• DIRECTIONS FOR THIS TASK
Output, exactly as written, the lines below from the one that has "It is the in" through the one that has "Frame 32 of 50"; nothing else, and no pictures.

• INPUT MATERIAL
--------------------

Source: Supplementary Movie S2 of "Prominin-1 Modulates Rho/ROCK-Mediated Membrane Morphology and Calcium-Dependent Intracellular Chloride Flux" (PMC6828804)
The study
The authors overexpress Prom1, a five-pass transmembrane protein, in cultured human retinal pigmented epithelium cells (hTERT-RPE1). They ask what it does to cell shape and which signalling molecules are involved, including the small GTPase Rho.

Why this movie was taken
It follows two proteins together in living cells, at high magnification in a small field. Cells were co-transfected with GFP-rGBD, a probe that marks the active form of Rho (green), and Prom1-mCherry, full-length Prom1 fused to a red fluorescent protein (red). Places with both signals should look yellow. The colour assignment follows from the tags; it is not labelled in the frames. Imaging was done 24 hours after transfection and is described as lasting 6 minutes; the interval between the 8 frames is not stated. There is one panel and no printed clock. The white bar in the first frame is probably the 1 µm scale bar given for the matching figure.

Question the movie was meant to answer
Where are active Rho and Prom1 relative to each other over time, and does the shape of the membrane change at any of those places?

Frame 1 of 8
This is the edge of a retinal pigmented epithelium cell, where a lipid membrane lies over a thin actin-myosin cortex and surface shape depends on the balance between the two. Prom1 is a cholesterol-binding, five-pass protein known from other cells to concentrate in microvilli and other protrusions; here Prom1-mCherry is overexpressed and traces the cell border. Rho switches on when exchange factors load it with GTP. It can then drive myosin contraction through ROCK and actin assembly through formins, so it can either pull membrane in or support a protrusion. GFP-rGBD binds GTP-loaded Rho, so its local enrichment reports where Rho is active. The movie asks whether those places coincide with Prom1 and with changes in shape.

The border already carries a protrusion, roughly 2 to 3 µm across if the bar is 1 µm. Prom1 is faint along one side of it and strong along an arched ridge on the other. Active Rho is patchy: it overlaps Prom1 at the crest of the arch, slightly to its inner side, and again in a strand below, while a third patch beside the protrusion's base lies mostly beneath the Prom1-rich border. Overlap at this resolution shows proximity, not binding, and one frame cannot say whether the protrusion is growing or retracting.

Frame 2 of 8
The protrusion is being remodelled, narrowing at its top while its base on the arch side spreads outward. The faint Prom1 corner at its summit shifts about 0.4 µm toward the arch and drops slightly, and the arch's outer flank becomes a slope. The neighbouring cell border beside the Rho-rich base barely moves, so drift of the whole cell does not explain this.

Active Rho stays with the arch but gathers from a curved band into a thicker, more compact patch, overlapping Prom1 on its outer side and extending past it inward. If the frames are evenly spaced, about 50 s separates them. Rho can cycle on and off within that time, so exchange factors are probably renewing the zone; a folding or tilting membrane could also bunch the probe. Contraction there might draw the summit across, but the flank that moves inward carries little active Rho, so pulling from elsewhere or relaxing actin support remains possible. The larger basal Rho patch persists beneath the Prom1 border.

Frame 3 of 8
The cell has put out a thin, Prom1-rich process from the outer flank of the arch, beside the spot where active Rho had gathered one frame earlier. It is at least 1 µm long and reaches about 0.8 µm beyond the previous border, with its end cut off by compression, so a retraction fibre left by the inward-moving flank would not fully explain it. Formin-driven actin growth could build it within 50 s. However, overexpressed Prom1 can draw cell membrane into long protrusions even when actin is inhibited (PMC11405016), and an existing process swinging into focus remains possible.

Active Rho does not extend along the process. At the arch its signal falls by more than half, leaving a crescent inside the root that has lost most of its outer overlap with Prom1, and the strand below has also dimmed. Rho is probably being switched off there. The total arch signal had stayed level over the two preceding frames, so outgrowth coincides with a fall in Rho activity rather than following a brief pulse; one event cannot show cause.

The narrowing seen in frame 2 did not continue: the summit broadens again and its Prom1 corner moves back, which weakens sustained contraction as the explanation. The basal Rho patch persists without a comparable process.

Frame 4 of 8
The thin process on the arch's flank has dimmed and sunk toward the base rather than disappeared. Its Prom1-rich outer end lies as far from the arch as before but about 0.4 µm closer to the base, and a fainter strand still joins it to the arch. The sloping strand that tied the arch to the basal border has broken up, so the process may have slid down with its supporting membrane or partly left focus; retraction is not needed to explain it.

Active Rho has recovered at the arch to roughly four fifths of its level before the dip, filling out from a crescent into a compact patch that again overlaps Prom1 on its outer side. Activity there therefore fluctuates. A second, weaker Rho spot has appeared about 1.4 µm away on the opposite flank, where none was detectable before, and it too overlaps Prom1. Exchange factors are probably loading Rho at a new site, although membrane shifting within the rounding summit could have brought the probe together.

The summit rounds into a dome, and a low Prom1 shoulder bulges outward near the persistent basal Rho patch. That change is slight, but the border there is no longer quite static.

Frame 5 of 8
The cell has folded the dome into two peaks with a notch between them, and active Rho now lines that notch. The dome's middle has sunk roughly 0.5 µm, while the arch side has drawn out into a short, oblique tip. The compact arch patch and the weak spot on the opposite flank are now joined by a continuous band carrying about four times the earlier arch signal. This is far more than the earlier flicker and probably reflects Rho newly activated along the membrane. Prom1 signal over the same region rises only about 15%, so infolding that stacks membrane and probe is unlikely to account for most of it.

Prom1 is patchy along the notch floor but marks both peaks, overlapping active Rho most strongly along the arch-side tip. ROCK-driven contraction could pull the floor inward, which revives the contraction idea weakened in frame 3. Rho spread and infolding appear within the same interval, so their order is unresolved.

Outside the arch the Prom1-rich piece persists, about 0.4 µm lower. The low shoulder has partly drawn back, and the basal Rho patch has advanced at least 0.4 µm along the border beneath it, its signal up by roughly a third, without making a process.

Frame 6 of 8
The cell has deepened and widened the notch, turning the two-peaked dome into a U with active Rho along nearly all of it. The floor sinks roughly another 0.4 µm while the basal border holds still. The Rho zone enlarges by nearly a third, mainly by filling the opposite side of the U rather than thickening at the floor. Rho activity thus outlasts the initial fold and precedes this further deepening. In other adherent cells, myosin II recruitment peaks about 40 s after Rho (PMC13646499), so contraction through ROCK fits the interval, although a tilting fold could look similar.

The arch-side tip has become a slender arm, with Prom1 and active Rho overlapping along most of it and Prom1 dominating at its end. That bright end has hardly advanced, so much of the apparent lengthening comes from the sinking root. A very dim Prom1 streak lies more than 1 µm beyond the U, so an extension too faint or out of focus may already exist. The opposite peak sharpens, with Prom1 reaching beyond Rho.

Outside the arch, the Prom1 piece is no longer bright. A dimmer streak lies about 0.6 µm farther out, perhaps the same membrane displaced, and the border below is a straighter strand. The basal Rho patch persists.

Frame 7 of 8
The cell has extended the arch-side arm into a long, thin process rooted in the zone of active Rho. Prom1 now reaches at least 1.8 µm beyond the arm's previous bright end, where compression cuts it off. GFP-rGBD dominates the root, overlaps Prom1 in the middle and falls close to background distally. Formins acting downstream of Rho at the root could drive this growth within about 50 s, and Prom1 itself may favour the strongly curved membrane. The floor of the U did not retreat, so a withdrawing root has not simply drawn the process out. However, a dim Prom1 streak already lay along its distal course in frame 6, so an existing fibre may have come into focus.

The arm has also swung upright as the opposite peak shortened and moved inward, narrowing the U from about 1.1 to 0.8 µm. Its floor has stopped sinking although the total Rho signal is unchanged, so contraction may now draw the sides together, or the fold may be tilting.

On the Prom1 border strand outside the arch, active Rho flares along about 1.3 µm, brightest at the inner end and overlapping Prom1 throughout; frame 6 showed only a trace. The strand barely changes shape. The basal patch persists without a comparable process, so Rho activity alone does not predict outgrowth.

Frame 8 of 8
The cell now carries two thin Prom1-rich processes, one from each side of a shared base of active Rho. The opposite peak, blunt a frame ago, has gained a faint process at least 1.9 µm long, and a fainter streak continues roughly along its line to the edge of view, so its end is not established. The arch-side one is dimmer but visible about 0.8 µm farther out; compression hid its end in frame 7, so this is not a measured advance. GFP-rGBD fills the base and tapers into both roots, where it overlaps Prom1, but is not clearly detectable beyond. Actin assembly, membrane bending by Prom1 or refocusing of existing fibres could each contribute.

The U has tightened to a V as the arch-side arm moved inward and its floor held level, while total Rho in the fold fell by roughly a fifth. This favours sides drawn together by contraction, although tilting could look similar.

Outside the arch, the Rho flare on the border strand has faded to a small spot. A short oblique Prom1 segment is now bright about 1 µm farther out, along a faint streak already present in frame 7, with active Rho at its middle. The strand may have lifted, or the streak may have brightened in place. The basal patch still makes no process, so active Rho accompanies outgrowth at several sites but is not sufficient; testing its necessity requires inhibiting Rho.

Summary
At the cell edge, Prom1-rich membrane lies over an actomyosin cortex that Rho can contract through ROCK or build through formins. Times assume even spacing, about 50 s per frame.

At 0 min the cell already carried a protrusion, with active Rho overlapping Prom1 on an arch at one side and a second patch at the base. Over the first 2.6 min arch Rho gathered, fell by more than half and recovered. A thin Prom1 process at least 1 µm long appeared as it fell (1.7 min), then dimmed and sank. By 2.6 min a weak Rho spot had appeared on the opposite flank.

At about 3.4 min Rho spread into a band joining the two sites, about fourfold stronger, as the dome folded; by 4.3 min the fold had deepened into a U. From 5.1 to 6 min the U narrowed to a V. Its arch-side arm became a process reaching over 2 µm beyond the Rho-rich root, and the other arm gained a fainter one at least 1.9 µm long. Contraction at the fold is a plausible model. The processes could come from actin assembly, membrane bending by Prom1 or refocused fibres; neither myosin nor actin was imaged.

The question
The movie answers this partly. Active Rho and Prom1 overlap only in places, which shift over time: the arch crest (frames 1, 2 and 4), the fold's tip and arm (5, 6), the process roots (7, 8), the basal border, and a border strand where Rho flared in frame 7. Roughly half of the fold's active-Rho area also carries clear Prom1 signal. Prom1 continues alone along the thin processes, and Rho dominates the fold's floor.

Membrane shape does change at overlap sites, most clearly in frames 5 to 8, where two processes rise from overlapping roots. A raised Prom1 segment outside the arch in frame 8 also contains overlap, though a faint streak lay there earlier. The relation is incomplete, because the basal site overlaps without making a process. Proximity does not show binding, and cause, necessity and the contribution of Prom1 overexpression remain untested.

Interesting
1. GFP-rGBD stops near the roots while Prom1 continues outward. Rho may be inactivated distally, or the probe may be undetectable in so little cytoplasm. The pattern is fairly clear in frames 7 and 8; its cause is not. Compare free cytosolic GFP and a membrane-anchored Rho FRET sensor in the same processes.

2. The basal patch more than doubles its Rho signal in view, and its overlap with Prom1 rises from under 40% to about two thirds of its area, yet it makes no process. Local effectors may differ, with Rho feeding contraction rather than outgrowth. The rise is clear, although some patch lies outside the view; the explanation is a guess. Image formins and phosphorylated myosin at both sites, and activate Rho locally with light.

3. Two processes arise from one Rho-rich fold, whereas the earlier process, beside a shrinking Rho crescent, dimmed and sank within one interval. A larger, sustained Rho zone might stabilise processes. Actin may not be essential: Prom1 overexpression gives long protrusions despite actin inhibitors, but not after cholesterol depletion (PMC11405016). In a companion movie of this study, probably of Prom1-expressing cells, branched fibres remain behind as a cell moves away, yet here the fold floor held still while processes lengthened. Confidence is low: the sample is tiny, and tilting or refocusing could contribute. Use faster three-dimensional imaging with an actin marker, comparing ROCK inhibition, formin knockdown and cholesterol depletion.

--------------------

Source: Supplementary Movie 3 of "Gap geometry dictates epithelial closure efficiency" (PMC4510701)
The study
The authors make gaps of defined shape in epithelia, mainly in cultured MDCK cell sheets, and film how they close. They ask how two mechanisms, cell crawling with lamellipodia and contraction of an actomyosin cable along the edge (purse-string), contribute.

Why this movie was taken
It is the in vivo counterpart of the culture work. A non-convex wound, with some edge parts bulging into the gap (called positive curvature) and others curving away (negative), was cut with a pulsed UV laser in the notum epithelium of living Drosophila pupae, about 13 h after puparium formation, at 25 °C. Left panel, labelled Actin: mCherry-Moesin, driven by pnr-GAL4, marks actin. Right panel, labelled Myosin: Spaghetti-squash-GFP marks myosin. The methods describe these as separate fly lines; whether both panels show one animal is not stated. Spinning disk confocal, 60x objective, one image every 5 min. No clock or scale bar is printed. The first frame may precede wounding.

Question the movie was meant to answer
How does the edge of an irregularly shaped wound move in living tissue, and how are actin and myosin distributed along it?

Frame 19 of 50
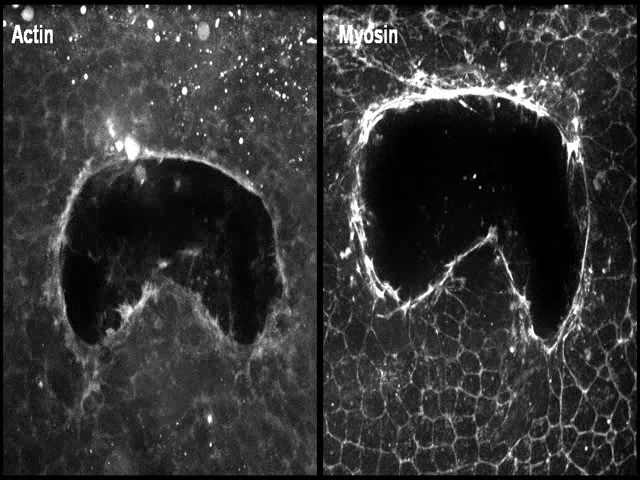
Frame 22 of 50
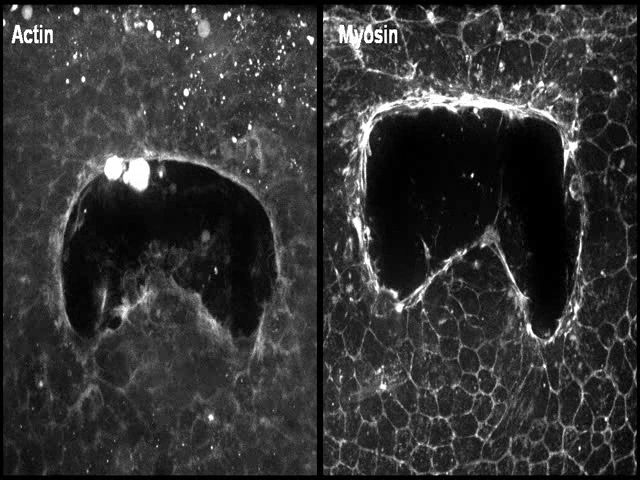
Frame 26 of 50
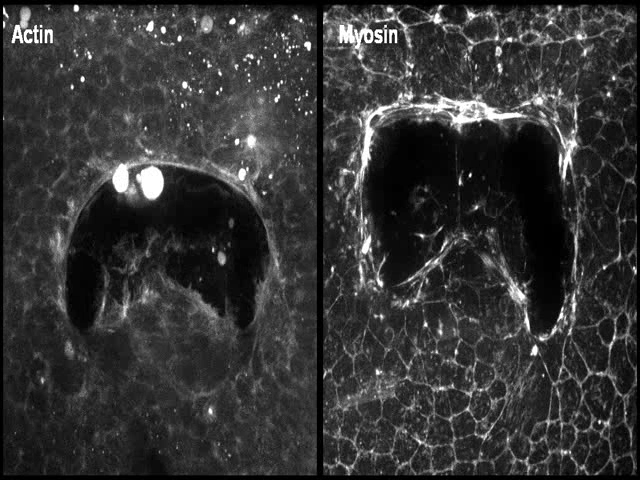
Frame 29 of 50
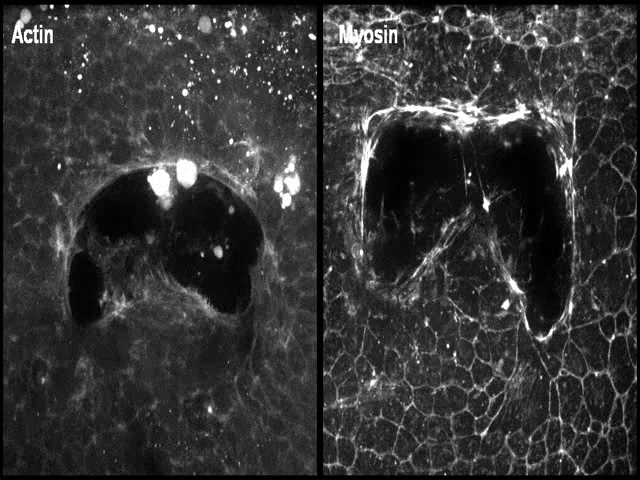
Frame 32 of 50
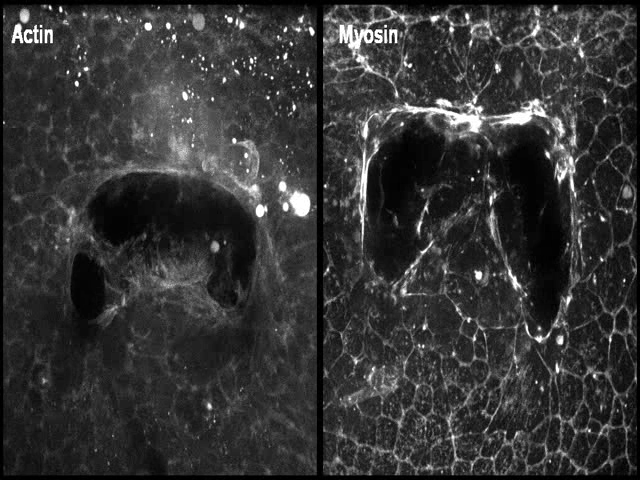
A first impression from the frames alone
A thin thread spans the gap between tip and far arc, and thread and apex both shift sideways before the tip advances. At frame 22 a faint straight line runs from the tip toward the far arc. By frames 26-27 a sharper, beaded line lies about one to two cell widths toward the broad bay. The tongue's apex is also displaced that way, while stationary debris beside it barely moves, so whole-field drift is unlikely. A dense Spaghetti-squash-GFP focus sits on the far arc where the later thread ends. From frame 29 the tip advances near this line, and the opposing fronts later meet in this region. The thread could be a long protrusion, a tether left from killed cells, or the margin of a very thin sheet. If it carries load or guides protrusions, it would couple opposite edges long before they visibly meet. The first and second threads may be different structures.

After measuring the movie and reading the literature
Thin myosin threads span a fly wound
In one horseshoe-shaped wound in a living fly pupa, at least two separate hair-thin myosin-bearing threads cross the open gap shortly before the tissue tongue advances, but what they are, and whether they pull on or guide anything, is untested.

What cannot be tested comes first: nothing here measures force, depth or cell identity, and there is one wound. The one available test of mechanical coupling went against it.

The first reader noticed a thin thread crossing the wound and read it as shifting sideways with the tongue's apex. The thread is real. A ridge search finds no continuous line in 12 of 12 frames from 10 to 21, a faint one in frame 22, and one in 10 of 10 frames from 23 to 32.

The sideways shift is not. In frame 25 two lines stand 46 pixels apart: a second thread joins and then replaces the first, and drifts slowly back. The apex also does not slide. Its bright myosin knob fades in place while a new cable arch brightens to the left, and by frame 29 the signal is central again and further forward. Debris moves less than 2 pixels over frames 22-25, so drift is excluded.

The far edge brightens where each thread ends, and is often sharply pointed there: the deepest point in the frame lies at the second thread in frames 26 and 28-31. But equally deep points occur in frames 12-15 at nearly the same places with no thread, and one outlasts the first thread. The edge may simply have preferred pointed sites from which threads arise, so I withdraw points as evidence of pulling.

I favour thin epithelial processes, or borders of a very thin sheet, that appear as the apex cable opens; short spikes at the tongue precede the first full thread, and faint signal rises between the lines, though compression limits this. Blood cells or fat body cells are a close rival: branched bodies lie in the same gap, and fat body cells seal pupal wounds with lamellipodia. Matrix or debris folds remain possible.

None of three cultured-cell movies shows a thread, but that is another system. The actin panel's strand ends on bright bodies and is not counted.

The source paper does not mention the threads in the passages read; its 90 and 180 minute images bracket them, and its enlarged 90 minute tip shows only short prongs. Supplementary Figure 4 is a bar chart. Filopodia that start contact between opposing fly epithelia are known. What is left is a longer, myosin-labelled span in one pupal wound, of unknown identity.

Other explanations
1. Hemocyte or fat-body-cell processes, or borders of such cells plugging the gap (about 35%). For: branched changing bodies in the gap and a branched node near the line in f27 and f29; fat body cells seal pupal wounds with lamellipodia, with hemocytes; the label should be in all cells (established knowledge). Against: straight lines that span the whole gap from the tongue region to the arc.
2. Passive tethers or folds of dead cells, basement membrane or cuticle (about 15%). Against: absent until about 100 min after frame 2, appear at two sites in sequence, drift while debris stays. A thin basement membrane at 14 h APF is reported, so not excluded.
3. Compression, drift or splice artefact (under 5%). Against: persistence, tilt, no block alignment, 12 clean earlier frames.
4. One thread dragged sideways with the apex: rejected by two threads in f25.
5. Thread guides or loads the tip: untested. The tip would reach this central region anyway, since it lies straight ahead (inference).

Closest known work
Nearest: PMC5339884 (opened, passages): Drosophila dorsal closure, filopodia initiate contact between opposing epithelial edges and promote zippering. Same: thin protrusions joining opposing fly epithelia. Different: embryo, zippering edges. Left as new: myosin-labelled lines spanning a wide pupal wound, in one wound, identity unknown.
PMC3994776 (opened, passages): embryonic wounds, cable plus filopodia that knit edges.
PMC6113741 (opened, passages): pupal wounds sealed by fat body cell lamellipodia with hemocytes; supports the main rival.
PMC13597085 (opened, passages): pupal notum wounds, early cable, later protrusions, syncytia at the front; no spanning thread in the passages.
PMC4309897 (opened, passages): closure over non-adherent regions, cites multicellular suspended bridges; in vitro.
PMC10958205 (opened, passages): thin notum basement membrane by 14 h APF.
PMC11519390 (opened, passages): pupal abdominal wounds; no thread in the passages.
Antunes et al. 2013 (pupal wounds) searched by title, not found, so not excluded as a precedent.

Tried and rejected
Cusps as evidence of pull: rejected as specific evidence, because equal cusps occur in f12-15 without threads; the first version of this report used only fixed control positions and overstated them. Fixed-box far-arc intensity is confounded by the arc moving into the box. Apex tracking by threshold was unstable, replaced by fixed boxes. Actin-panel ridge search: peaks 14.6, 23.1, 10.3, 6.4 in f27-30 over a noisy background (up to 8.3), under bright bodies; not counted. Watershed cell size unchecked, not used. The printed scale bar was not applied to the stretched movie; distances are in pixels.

--------------------

• TASK RESULT
It is the in vivo counterpart of the culture work. A non-convex wound, with some edge parts bulging into the gap (called positive curvature) and others curving away (negative), was cut with a pulsed UV laser in the notum epithelium of living Drosophila pupae, about 13 h after puparium formation, at 25 °C. Left panel, labelled Actin: mCherry-Moesin, driven by pnr-GAL4, marks actin. Right panel, labelled Myosin: Spaghetti-squash-GFP marks myosin. The methods describe these as separate fly lines; whether both panels show one animal is not stated. Spinning disk confocal, 60x objective, one image every 5 min. No clock or scale bar is printed. The first frame may precede wounding.

Question the movie was meant to answer
How does the edge of an irregularly shaped wound move in living tissue, and how are actin and myosin distributed along it?

Frame 19 of 50
Frame 22 of 50
Frame 26 of 50
Frame 29 of 50
Frame 32 of 50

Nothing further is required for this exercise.